As telenovelas brasileiras são um fenômeno que os teóricos ainda não explicaram com clareza, tampouco os atores compreenderam a dimensão. Em nenhum outro país as novelas fazem tanto sucesso. O horário das novelas da TV Globo, por exemplo, mantêm uma audiência média de mais de 40 pontos, o que significa cerca de quarenta milhões de pessoas, do Oiapoque ao Chuí, acompanhando uma história por oito meses. Ninguém está nem aí com a “novela” do mensalão e muito menos com a do Cachoeira. Este efeito anestesiante das ficções talvez faça algum mal para a sociedade brasileira que deveria estar mais atenta para combater os atentados aos recursos públicos. A mocinha Nina e a vilã Carminha conseguem despertar mais perplexidade que o dinheiro desviado da nação. Parte do público enxerga em Carminha uma mãe preocupada com o bem-estar da família – e dos pobres da vizinhança. Isto basta. A vilã é gente como a gente.
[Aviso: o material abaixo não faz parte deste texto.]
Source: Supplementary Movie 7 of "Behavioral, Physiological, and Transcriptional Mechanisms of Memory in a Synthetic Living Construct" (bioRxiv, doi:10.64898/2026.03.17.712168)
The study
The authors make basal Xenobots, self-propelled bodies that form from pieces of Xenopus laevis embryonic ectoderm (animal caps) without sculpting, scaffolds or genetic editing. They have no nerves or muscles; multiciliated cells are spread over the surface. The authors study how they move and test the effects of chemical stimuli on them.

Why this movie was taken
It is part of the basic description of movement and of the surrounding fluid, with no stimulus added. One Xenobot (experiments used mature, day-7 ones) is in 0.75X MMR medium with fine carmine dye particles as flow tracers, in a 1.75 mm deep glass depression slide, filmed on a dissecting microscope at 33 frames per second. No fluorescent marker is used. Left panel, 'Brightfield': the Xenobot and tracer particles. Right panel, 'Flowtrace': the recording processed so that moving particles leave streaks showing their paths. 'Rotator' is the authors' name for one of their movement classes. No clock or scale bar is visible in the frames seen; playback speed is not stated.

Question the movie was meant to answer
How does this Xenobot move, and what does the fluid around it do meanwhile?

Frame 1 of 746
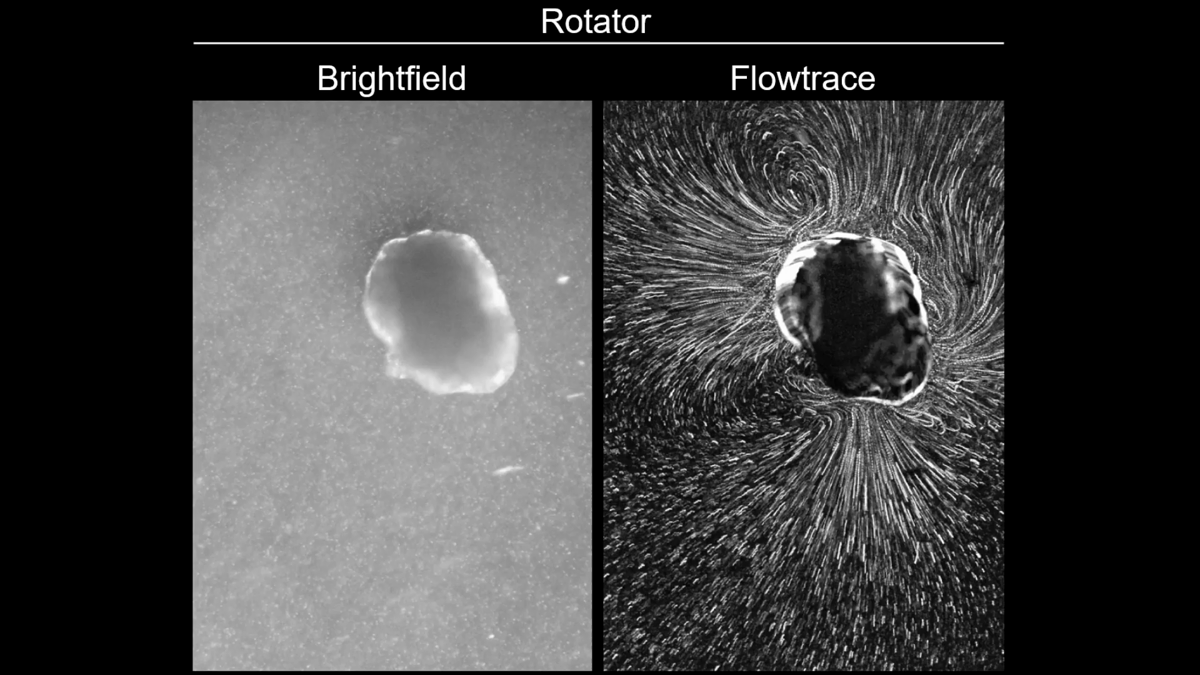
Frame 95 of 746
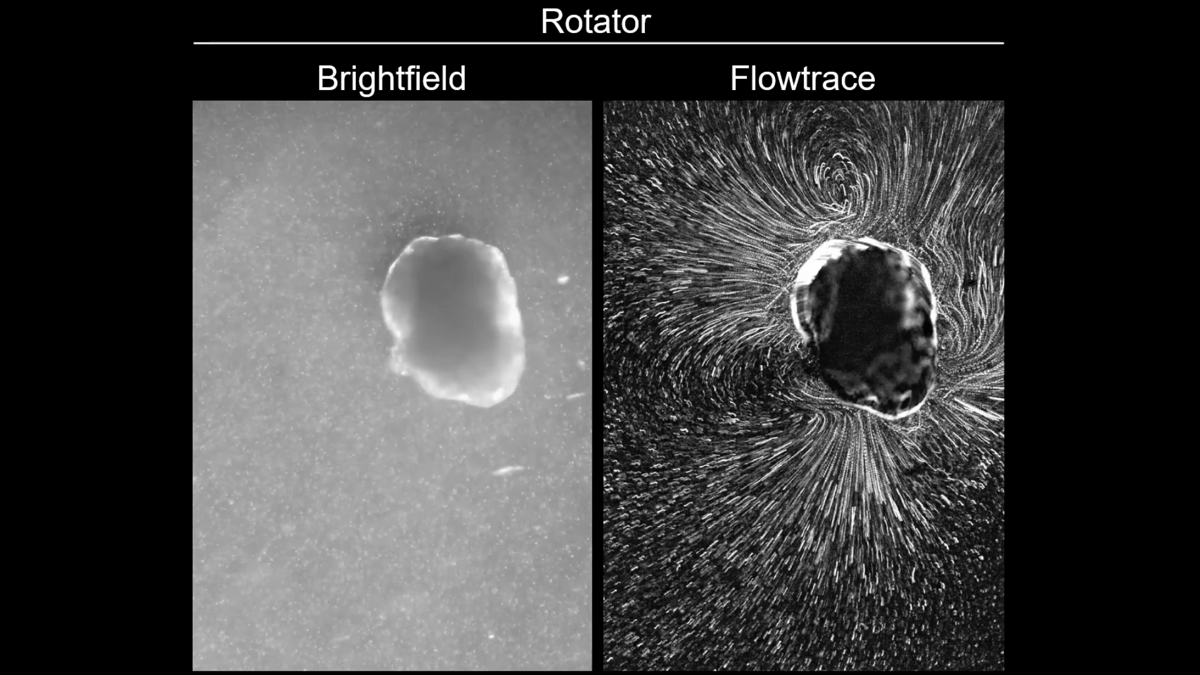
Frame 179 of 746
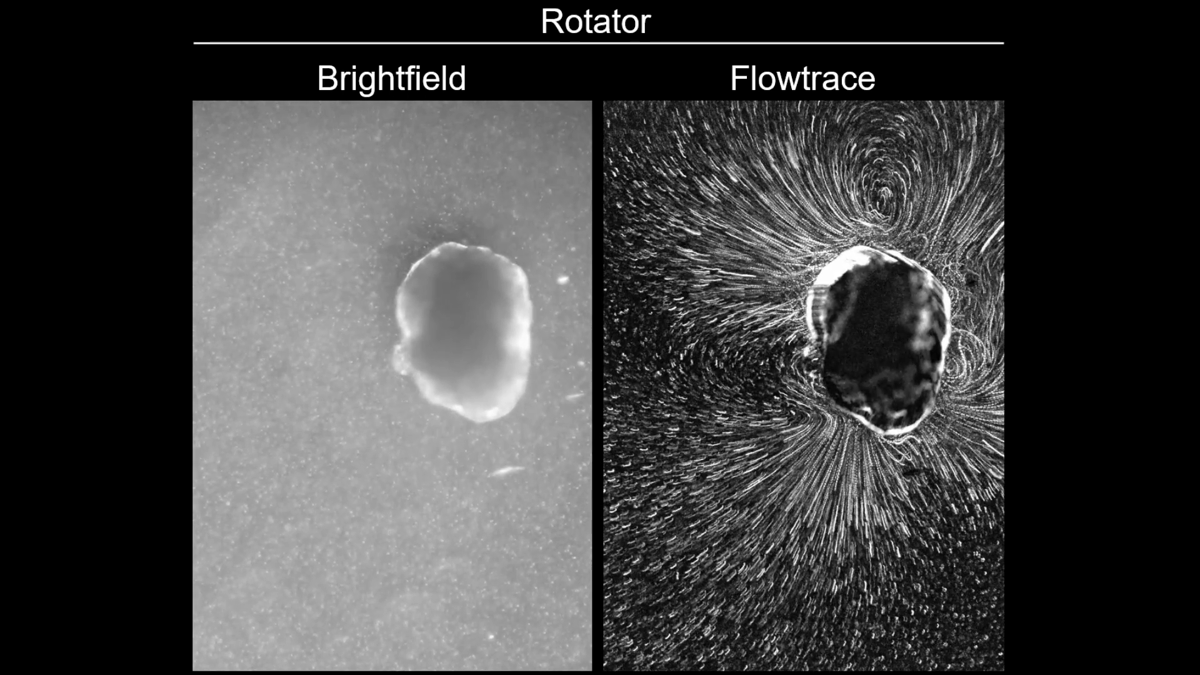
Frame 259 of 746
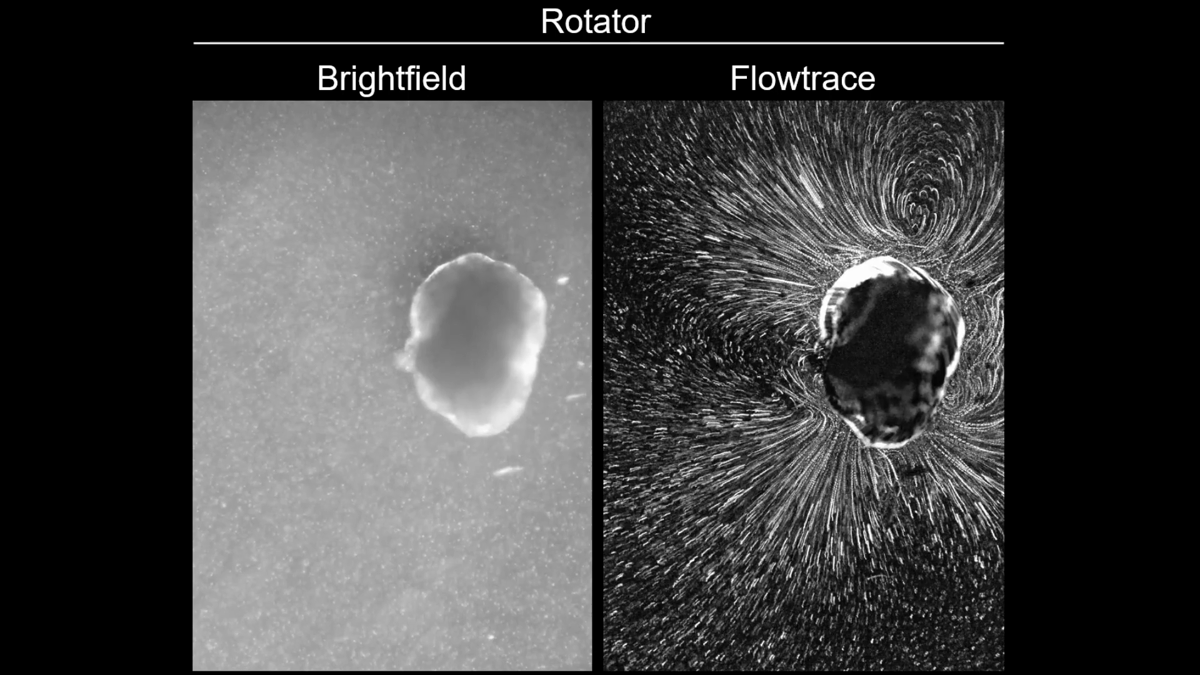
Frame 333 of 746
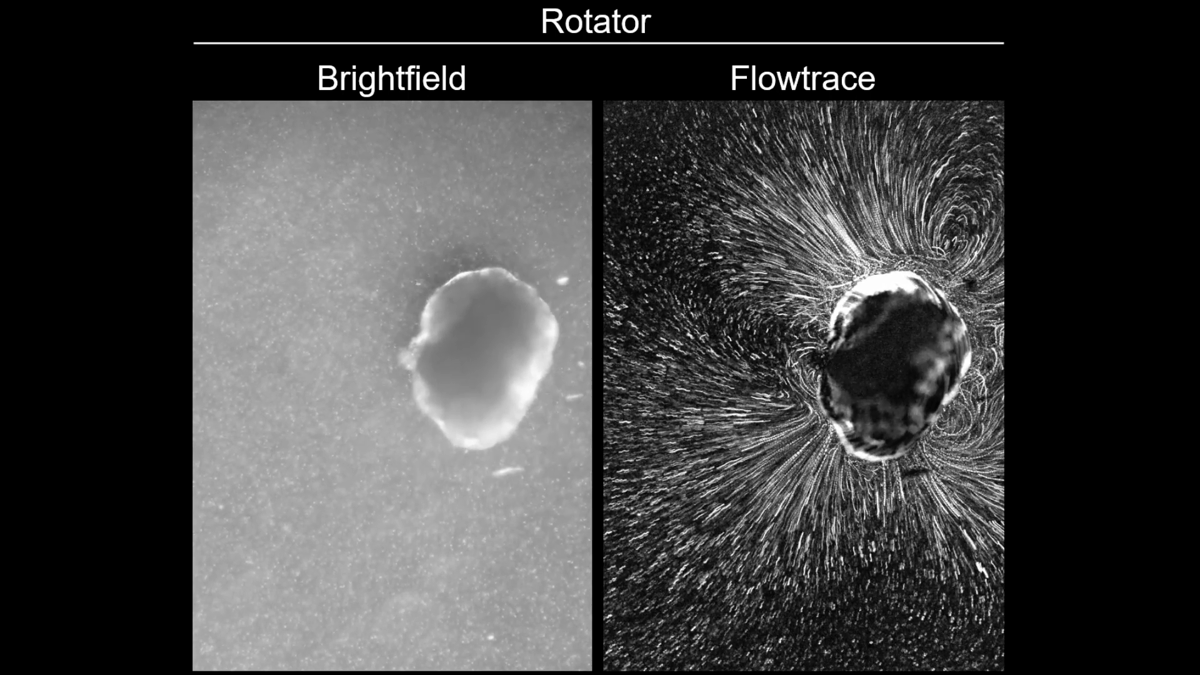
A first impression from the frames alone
The Xenobot turns almost like a door hinged at the knob. Seen: the knob stays within a small fraction of a body length while the body centre sweeps an arc around it, from the upper side of the knob to below it. The knob-to-centre distance changes little, and the line between them turns by about as much as the body (roughly 120°). Known: a free body under constant ciliary thrust and torque also circles a fixed point. Inference: nothing requires that point to fall on a visible surface feature, so the match suggests a mucus or debris tether, or light dish contact, as well as chance. If tethered, this 'rotator' may be a partly anchored swimmer, and its motion class could depend on adhesion and not only on cilia layout. The small knob shift noted around frame 259 argues against a rigid pin but not a soft tether.

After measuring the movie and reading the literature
Xenobot swings around its edge; tether unproven
In one movie of one cilia-driven Xenobot, the body swings around a small knob on its edge, but the turning centre drifts from one side of the knob to the other and the knob slips, so a rigid hinge is ruled out while a soft attachment and free circling cannot be told apart.

The tests that would settle this (side view, lifting the body, removing the knob, staining for mucus) cannot be run on a movie. What follows is one Xenobot over a third of a turn.

A basal Xenobot swims with cilia on its surface. This one carries a small lump in a notch, and the first reader saw it swing round that lump like a door. The description holds. The knob stays within 22 px, 0.12 body length, while the body centre moves up to 108 px; stationary specks shift 1.4 px. Over the whole clip no point on the outline is stiller. Constant knob-to-centre distance and equal turning angles, also cited, are true of any rigid body.

A rigid hinge does not hold. With the knob masked out, the rotation centre moves about 34 px: 18-22 px from the knob early, 6-8 px later. Image registration has it passing from below the knob to above it; ellipse tracking shows a smaller shift. The knob slips in 8 of 8 overlapping windows, and in the first half other edge points are much stiller.

What holds the body near the knob is undecided. A free swimmer with steadily changing velocity fits the full path to 1.1 px, against 6.4 for a hinge at the knob, but with six parameters against two. Against that reading, a hinge fitted to the first half predicts the second better, 9.7 against 12.6 px; trained on 65%, they are level. I therefore lowered free circling from 80% to about 62%, leaving about 32% for a soft tether or sliding contact. No strand is visible and the body speeds up by half without a release.

One spinner movie keeps a stable centre 0.1 body length from its middle without a visible anchor; one arcer has a radius of 0.6-1.2 body lengths. Neither is a rotator, so the pattern is not shown to repeat.

The knob lies beside the weakest flow, about 0.17e-5 m/s against up to 6.5e-5 (approximate alignment), and Fig 2C marks minimal flow there. That a bare notch both shapes the turn and collects debris is my inference, untested. Figs 1, 2, 3 and 7 show no rotation centre, and the supplement has no match for attachment terms.

The nearest opened paper reports rotational motion in the same construct; Anthrobot circling is linked to cilia asymmetry, and tethered against free circling is known in sperm. New here is only the measured, wandering centre in one rotator.

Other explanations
Soft tether or mucus strand at the knob, about 17%. For: excursion only 0.12 body length, knob the stillest edge point, best hold-out prediction from half the path, centre within 6-8 px of the knob later. Against: no strand visible in enlarged frames, centre 17-22 px off early, continuous slip, body speeds up by about half with no release seen. The knob's offset relative to the body centre goes from 13.5 px away, to 4 px toward, to 9.6 px away, so no steady pull in one direction.

Light frictional contact with the glass near the notch, about 15%. For: a sliding contact allows a migrating centre near the notch; projected area grows about 8% and the knob emerges, suggesting tilt, although the knob and a speck inflate the mask. Against: no direct evidence; height is not measurable.

Rigid pin, about 1%. Rejected by the 22 px knob path and the shifting centre.

Tracking or stage artefact, about 5%, mainly for the late part of the wander. Specks shift 1.4 px and three methods agree on direction, but late angle differs by about 10 deg between methods.

Ambient flow drifting a circle fits to 1.2 px and is counted within free circling.

Chance location: about 7-9% of the outline lies within 20 px of the rotation centre. Not negligible for one conspicuous feature, not compelling against chance in one animal.

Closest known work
Nearest opened: PMC12015265 (basal Xenobot transcriptomics, passages). Same construct: day-7 basal Xenobots show 'characteristic rotational motion' that becomes linear/arcing after vibration. No rotation centre in the passages read.

PMC10811512 (Anthrobots, opened at passages): circular and linear movers, with circling linked to asymmetric cilia distribution. Same kind of explanation; no pivot at a surface feature in the passages read.

PMC4354980 (mouse sperm, opened at passages): free circling and spinning about a loose attachment are distinguished, with a release seen. Nearest to the tether reading; no release is seen here.

Not opened, abstract only: PMC5680276 (human sperm rotating about a tethering point); PMC8479359 (asymmetric L-shaped microswimmers).

Left as new: one measured rotation centre in one rotator, lying near a surface knob and a weak-flow sector and wandering about 34 px.

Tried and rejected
- Earlier verdict of 80% for free circling was lowered after the hold-out test favoured the hinge from half the path.
- First segmentation failed on at least one frame, redone; first arcer run failed, rerun with a wider mask.
- Constant-velocity free swimmer over the whole path: 5.2 px rms, no better than a fixed pivot.
- Pivot sliding linearly in the body: 1.3 px; same motion described differently, does not separate mechanisms.
- Fluid force balance as a tether test not attempted: nearby wall, unknown height.
- Movies 13-16 not opened (limit of five), so no other close-up rotator was measured.

Do outro lado da ficção existe a realidade que preocupa a Globo. As atrizes ficam tão famosas que acabam em crises de estrelismo. A atriz de uma novela rodou a baiana porque a camareira levou o restinho da sua caipirinha. Outra artista abandonou o trabalho porque achou que não tinham varrido direito o chão do camarim. Boni, o ex-chefão da Globo, conta que precisou contratar o psicanalista carioca Miguel Chalub, por conta de prejuízos provocados por ataques de estrelismo de alguns atores. A emissora estava no auge com Irmãos Coragem, texto consagrado de Janete Clair, e com Pátria Minha, folhetim de Gilberto Braga. Felipe Camargo tinha quebrado o braço da mulher Vera Fischer. O psicanalista ficou dois meses dando palestras na Oficina de Atores da emissora. Ele procurou incutir nas cabecinhas ocas que o sucesso dura apenas até o último capítulo. Alguns dos artistas da Globo passam a ser conhecidos no Brasil sem que tenham preparação, personalidade e solidez de ego – notou o psicanalista. O assassinato da atriz Daniella Perez comprova essa teoria. “A Globo ilumina pessoas sem luz própria”, como a do ator-assassino Guilherme de Paula que fez um pacto sexual com a mulher Paula para matar aquela que fora destinada, no script, para ser por ele beijada em cena. Nesse mundo as pessoas sempre acham que tem alguém tentando derrubá-la. Para se defender os fracos de espírito não hesitam em matar para que seu ego sobreviva. Ou então acabam se perdendo na voragem criada pela sua própria fantasia narcísica. Os atores temem tirar a máscara e descobrir que não são como os seus personagens. Continua atual o personagem Bozó criado pelo Chico Anísio há mais de trinta anos. Ele é o símbolo da força que carrega a frase: “Eu trabalho na Globo”. O público nem desconfia que a Vênus Platinada costuma devorar suas estrelas.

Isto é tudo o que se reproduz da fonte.